The problem
A smart ring streams tri-axial acceleration from the finger — one of the noisiest, most freely-rotating places on the body to mount a motion sensor. The ring tumbles as the hand swings, so no single axis is a reliable step signal, and rhythmic non-walking motion (typing, eating, brushing teeth) can look a lot like gait. The job: turn that raw stream into an accurate step count, while rejecting everything that isn’t walking.
One recording, end to end
The clearest way to see the pipeline is to push a single real recording through every stage and plot the actual signal at each step.
- Example: a normal walk, hand-counted at 300 steps, 156 s, recorded as one gap-free segment.
- Result: the pipeline counts 301 steps (+0.3%).
Step 1 — Raw tri-axial accelerometer
The ring streams ACC_X/Y/Z at 25 Hz (each CSV row holds 25 samples/axis), in units of g. Below is a 12 s window of steady walking. The three axes are all oscillating at the step rate, but their individual shapes depend on how the ring happens to sit and rotate on the finger — so no single axis is a reliable step signal.

Step 2 — Magnitude |a| (orientation invariance)
We collapse the three axes into their magnitude |a| = √(x²+y²+z²). This is orientation-invariant — it doesn’t matter which way the ring points — which matters because the data analysis showed the ring rotates continuously during motion. Each footfall now shows up as a clear hump riding on the ~1 g gravity baseline.

Step 3 — Band-pass 0.7–5 Hz
A 4th-order Butterworth band-pass (0.7–5 Hz) removes the gravity offset and slow drift (below 0.7 Hz) and high-frequency noise (above 5 Hz), leaving a clean zero-centred gait oscillation. Everything downstream runs on this signal. (The recording is also split into gap-free segments first, on any break in the 1 s timestamps — this example is a single segment.)

Step 4 — Activity gate (is this actually walking?)
Sliding windows are scored on three features, shown below over the whole recording:
- window RMS — band-limited motion energy (must clear a floor),
- spectral prominence — how sharp/dominant the cadence peak is,
- dominant cadence — must fall in the locomotion band (green).
Windows that pass are stitched into bouts (with hysteresis). A second sustained-gait fallback rescues real walking that the spectral test is too strict on. The shaded region (top panel) is what the gate accepts as walking — here, everything except the brief low-energy settling at the very start. This is the stage that rejects typing/eating and most non-gait motion.

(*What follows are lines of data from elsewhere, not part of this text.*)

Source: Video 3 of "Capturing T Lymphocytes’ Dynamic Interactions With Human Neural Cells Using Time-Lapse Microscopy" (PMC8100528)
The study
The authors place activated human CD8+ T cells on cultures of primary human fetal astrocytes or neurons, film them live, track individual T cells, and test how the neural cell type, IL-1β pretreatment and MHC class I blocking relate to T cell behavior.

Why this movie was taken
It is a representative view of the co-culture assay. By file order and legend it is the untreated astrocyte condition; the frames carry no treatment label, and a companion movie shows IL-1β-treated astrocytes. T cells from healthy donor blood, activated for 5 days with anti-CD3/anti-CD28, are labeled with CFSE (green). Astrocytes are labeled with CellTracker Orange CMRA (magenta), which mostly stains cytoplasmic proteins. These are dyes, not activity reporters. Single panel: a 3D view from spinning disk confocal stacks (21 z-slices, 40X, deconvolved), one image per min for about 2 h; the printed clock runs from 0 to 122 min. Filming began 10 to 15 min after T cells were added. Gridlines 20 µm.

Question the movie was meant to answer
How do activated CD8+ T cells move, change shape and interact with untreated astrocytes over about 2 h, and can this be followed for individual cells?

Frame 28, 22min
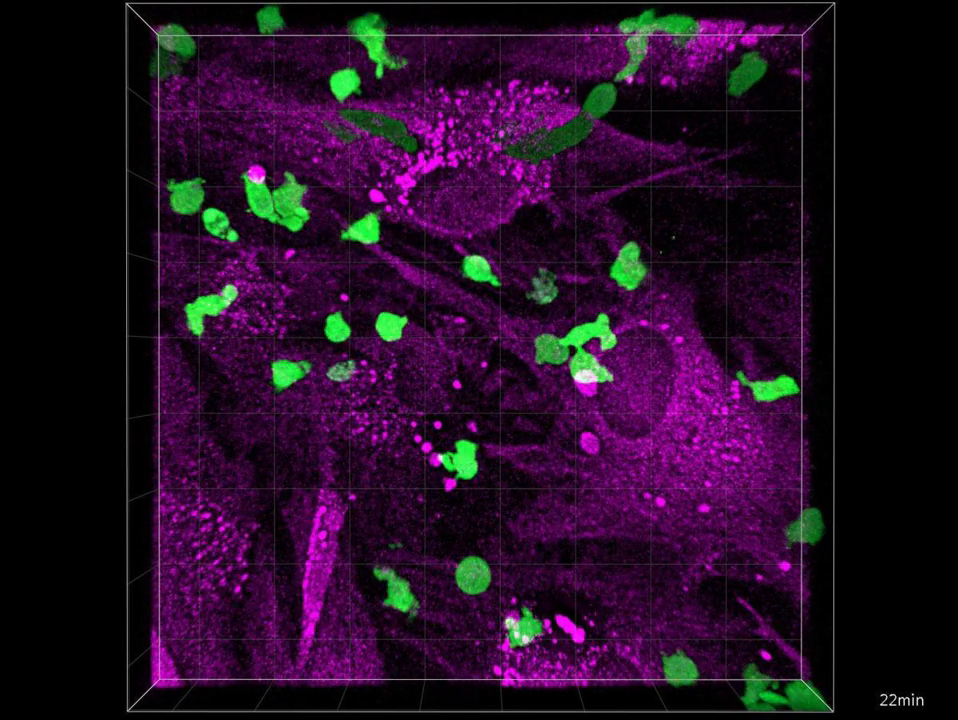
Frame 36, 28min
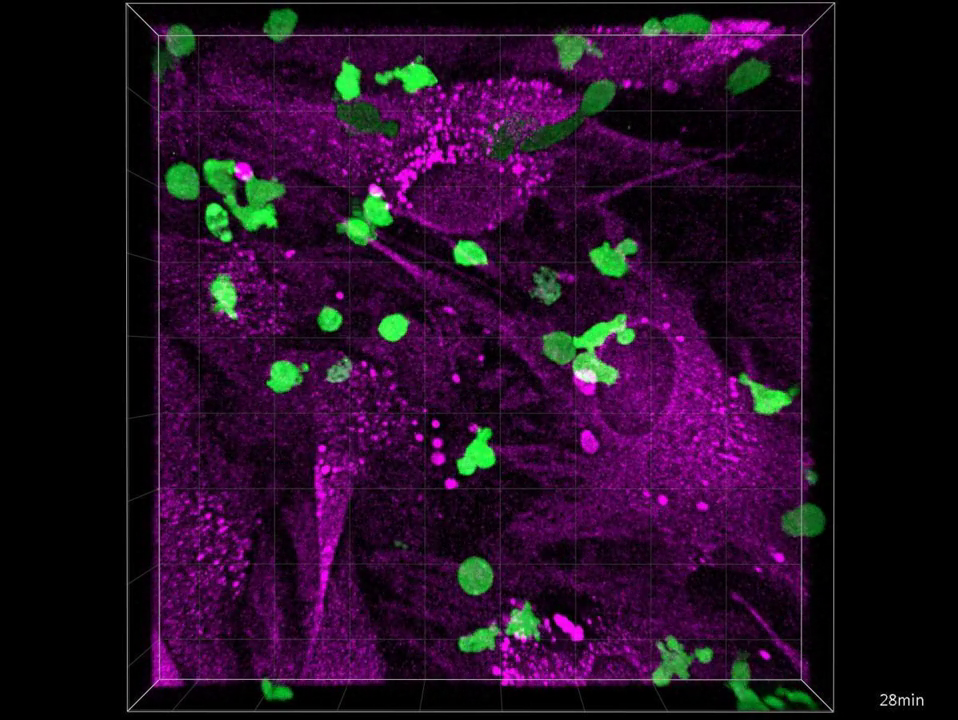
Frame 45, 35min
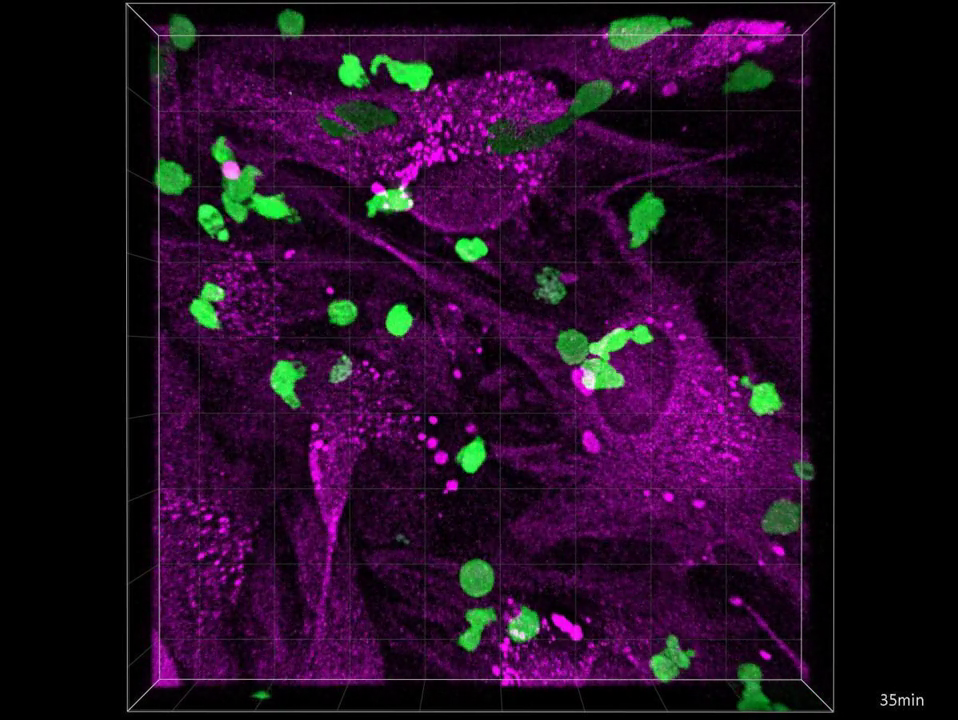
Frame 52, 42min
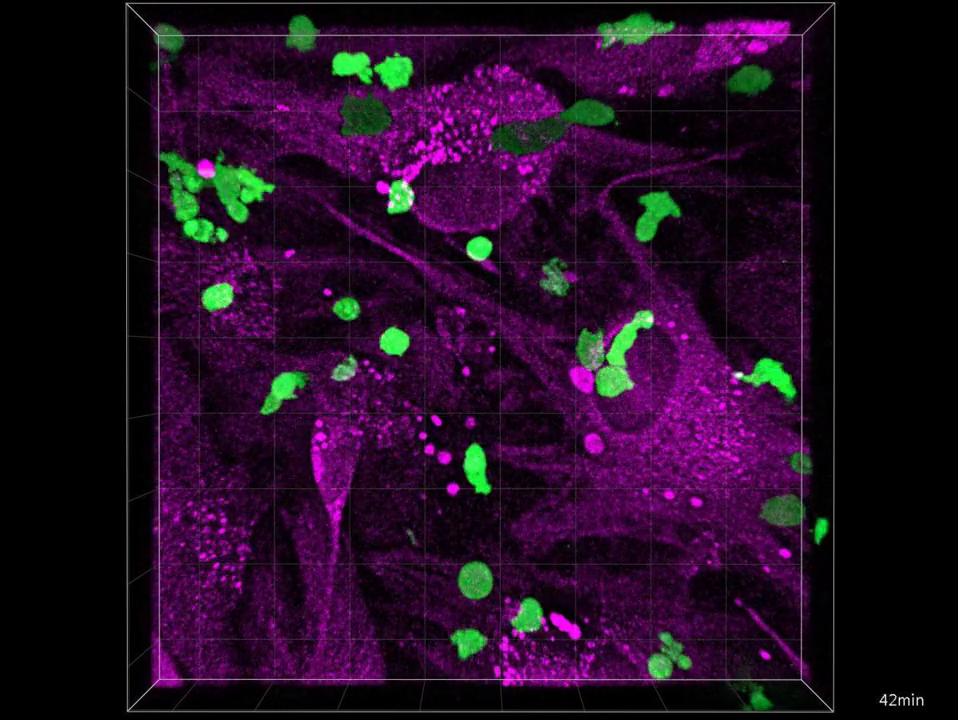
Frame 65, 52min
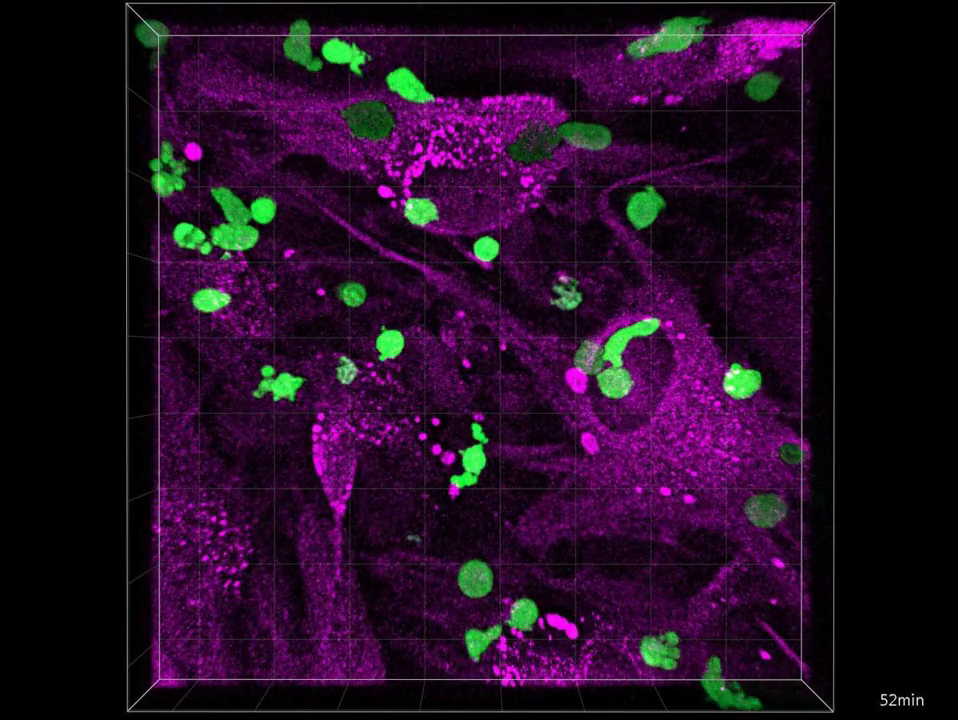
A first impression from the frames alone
One stationary round T cell loses most of its CFSE signal over about half an hour while its round neighbour stays bright. Seen: at 22-24 min the two spheres are similarly bright. From about 27 min the left one dims and becomes mottled with dark internal structure (39-42 min). At 49 min it shows a blurred cap on one side, and from 52 min it is a small, dim, smooth disc that barely moves to the end. The notes never describe this. Known: CFSE is covalently bound to proteins, so one intact cell should not lose it selectively over tens of minutes, and bleaching should affect the neighbour too. Inference: slow membrane failure and protein leakage (lytic death without fragmenting), or the cell sinking beneath an astrocyte so that overlying material attenuates it. The first would be a second death-like route, distinct from the beaded T cell; the second would be sub-astrocyte entry without visible crawling.

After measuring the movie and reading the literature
One T cell rounds up and slowly fades
One moving CD8 T cell on untreated astrocytes stops, becomes a small ball and loses about half of its displayed green dye over the next hour and a half without visible blebbing, perhaps because it is dying, although no death marker was used.

What cannot be shown comes first: no death marker was used and the movie is a rendered, normalised projection, so neither death nor dye leakage is tested here.

What is seen concerns one cell, 1 of 35 long tracks in the movie. It begins as an ordinary ruffled, moving CD8 T cell. Around 20-24 min it stops changing shape and contracts; projected area drops from 861 to 553 px between frames 26 and 31 and later settles near 440 px. From then on it is a smooth small ball, and its displayed green falls steadily from 236 to 106 in the core, with a rank correlation with time of -0.99. The loss runs to the end of the film, so 'half an hour' covers only its first part. No blebs or fragments are visible.

The round neighbour is a weak control because it sits near the display ceiling at 247-250. Unsaturated cells serve better: a fixed sphere falls at 0.24%/min against 0.75%/min for the target, and the median track is flat. Normalisation over time makes absolute trends unreliable, but differences between cells in the same frames remain.

Several measurements narrow the claim. Two objects that are dim and mottled from the start also fade late, one faster than the target, so after frame 70 the target is one of three clear faders among 32 tracks. They look like corpses, which fits fading as a late sign of death, but that is inference. The sphere itself loses 25%. Magenta relative to green rises in the target, as attenuation under an astrocyte would predict, although absolute magenta falls. The 49 min cap changes side as the cell moves and no halo rises above background, so leakage is not seen.

Best explanation, inferred at about 55%: the cell is dying in a contracted, bleb-free form and slowly losing labelled protein. A living cell with altered dye or rendering, a change of height, bleaching and entry under an astrocyte share the rest.

The paper reports rare blebbing T cells and arrows two others in this movie; Figs 1-5 and the supplement text do not show or plot this fading. CFSE loss is an established readout of lysis, so the kind of event is known. It was found in 0 of 1 testable other movie; the neuron movies carry an overlay. The raw stack with an impermeant DNA dye would settle it.

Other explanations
1) Living quiescent round cell with dye efflux or a changed rendering path, about 15%. Rounding is common here and is a normal class in the paper; but most other round cells keep their signal.
2) Height change, rising towards or partly out of the stack, about 12%. Loosely attached cell; z cannot be measured. Against: nearly constant disc after frame 70 while the core falls.
3) Bleaching plus normalisation and display scaling as the main cause, about 10%. For: sphere -25%, neighbour near saturation, magenta background also drops by about 14%. Against: three times the sphere's slope, median track 0.0.
4) Sub-astrocyte entry or attenuation, about 8%. For: magenta relative to green in the core rises from 0.29 to 0.47, as it would under overlying cytoplasm. Against: absolute magenta-channel signal over the core falls (blue 66 to 55), the site is magenta-poor (ring 40 to 30), and it stays a compact jittering disc; the ratio rises because green falls.
5) Identity swap: excluded by the frame views.

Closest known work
Nearest for the signal: PMC3442097 (opened, abstract-length). The RFADCC assay scores killed targets by loss of intracellular CFSE with retained membrane dye PKH26, so CFSE loss is a used sign of lysis; it also found monocytes, not NK cells, behind the CFSE-negative PKH26+ population, a caution about that readout. Differs: flow cytometry of a target line, no time course in one T cell.
PMC8100528 (source, opened): blebbing T-cell death in the same movie; this cell does not bleb.
PMC12384366 (opened, passages): live imaging of HeLa cells, contraction and blebbing in apoptosis, leakage and rupture within minutes in necrosis. Differs: chemical triggers, label-free, another cell type.
PMC4619620 (abstract only): calcein release as a killing assay, another dye.
Left as new: only the time course of one fading CD8 T cell on astrocytes. My searches were limited.

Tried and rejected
The 49 min cap as a leakage halo: not supported, it changes side with movement. (199,53) as a second case: it leaves at the box corner. (562,294) and (344,390): real late fading, but both are dim and mottled from the start, so not the same sequence; they do weaken any claim that fading is unique. Video_4 candidates: no matching sequence. Neuron movies: overlay prevents the test. Saturated neighbour as sole bleaching control: downgraded.

Step 5 — Step counting (adaptive peak detection)
Inside the accepted region, steps are counted by adaptive peak detection on the band-passed signal: a prominence threshold that scales with the local amplitude, plus a refractory period (≥0.28 s, ~3.5 steps/s ceiling) so each footfall is counted once. Every red marker is one detected step.

Step 6 — Result
Summing the detected steps across all accepted bouts gives the final count. The cumulative-step curve climbs steadily with the walk and lands right on the ground truth.

301 vs 300 steps (+0.3%).
And this single example isn’t cherry-picked. Across the full evaluation — 62 labelled recordings, ~14.7 h of walking, jogging, stairs and free-living — the pipeline averages 4.0% absolute step error, beating the ring’s on-board firmware counter on every locomotion scenario (for example, 5.0% vs 25.4% on free-living commute data), while counting zero steps for typing and eating.
The full pipeline in one line
load (gap-aware segments) → |a| → band-pass 0.7–5 Hz
→ activity gate (energy + cadence prominence + sustained-gait fallback)
→ adaptive peak detection within accepted bouts → sum
Design notes
A few choices, all driven by the data analysis rather than guessed at:
- Orientation-invariant by construction. Because the ring rotates freely on the finger, the whole pipeline runs on acceleration magnitude
|a|, never individual axes. - A two-path activity gate. A spectral-prominence test rejects rhythmic non-gait motion; a sustained-gait fallback recovers messy or intermittent real walking that the spectral test alone would miss.
- DSP, not ML. ~62 files from a single wearer is too little to train without overfitting, and a transparent pipeline — with every threshold living in one config file — is far easier to port to the ring’s MCU.